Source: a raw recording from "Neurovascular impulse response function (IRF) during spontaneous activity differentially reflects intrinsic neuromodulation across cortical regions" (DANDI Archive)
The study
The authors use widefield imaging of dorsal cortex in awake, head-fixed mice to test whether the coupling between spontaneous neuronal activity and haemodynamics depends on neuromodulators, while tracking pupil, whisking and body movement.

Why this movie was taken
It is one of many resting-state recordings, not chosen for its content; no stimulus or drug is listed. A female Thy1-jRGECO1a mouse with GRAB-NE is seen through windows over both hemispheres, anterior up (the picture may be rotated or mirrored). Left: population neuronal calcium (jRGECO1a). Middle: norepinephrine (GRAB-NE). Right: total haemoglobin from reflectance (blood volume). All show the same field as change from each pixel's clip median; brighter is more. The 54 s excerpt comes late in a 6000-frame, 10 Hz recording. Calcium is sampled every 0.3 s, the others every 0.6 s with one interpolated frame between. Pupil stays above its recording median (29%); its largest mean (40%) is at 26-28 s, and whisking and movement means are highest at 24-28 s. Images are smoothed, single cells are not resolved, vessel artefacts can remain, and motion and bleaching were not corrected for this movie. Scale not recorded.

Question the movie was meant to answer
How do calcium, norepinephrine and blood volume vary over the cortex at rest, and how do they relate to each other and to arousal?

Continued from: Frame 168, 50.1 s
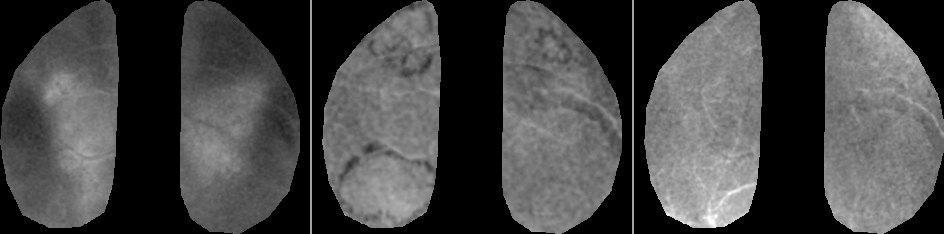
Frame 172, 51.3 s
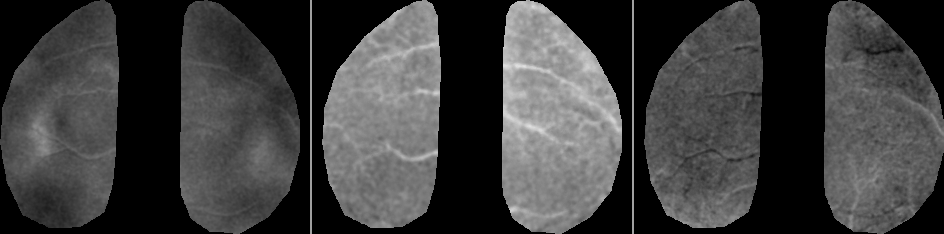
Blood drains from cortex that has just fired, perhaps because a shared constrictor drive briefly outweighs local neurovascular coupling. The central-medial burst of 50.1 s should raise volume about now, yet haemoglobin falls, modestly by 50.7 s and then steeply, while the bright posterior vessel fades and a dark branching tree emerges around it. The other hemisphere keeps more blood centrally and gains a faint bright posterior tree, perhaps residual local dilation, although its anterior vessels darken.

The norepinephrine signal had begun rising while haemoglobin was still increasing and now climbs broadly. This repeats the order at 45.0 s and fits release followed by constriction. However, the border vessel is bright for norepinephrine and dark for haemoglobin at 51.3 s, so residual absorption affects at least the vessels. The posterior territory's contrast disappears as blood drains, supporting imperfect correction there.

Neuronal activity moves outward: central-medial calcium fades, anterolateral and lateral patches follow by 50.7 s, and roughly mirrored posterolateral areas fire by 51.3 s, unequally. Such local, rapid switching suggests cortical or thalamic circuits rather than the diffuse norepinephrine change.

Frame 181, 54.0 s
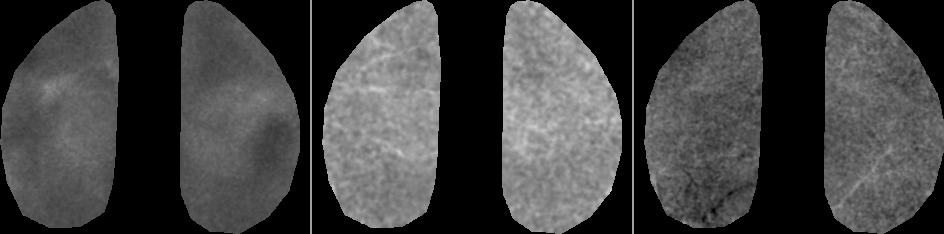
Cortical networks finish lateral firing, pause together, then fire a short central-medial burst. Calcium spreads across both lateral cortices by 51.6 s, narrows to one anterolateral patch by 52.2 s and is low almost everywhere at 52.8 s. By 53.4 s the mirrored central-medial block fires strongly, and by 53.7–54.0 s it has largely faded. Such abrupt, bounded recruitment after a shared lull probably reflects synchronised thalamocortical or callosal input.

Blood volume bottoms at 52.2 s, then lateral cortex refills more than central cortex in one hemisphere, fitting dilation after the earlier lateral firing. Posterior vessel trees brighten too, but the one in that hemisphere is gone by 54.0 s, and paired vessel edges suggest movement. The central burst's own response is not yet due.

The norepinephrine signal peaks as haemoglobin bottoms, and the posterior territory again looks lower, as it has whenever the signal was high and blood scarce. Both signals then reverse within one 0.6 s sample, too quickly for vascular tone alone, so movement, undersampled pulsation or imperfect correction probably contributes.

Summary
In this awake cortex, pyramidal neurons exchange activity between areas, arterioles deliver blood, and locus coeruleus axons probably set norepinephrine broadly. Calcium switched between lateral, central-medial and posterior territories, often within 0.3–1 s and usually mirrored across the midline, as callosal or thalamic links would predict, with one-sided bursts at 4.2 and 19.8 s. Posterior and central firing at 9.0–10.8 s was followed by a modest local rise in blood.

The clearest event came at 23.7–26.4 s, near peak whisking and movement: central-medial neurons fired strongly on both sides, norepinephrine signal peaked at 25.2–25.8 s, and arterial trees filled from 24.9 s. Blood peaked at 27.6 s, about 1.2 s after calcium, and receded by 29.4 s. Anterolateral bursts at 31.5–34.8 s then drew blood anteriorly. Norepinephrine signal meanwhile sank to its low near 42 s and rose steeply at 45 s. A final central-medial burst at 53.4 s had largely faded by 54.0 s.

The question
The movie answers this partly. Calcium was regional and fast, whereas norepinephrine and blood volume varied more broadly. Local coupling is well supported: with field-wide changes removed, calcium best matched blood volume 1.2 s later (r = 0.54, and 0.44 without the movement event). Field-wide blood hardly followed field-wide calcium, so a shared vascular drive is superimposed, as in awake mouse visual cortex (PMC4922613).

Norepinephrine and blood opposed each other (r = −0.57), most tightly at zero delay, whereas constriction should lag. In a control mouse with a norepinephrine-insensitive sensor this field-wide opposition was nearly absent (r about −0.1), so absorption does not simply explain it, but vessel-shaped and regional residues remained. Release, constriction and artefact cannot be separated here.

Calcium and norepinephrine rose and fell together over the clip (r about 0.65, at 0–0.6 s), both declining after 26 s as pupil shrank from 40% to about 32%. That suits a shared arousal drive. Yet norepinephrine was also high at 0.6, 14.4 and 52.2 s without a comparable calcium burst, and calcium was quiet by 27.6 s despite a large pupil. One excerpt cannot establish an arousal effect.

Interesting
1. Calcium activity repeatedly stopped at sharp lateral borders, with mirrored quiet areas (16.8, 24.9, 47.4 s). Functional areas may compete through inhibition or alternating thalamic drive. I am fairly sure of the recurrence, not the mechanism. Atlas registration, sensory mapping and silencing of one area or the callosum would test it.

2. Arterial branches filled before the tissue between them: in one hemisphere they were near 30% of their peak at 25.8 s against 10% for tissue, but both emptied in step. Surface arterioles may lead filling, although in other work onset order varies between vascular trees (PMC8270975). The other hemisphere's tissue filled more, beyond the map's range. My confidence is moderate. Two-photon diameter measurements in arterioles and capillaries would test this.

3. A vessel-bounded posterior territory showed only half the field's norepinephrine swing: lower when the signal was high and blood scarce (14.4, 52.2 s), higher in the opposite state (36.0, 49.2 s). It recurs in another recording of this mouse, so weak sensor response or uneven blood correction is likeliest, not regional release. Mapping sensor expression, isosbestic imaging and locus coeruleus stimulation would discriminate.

# # #

**To do:** Please give back exactly the lines of this listing beginning at the line with "Question the movie was meant to answer" and ending with the line with "Continued from: Frame 168, 50.1 s", both included, and nothing else.

**Answer to this exercise:**
Question the movie was meant to answer
How do calcium, norepinephrine and blood volume vary over the cortex at rest, and how do they relate to each other and to arousal?

Continued from: Frame 168, 50.1 s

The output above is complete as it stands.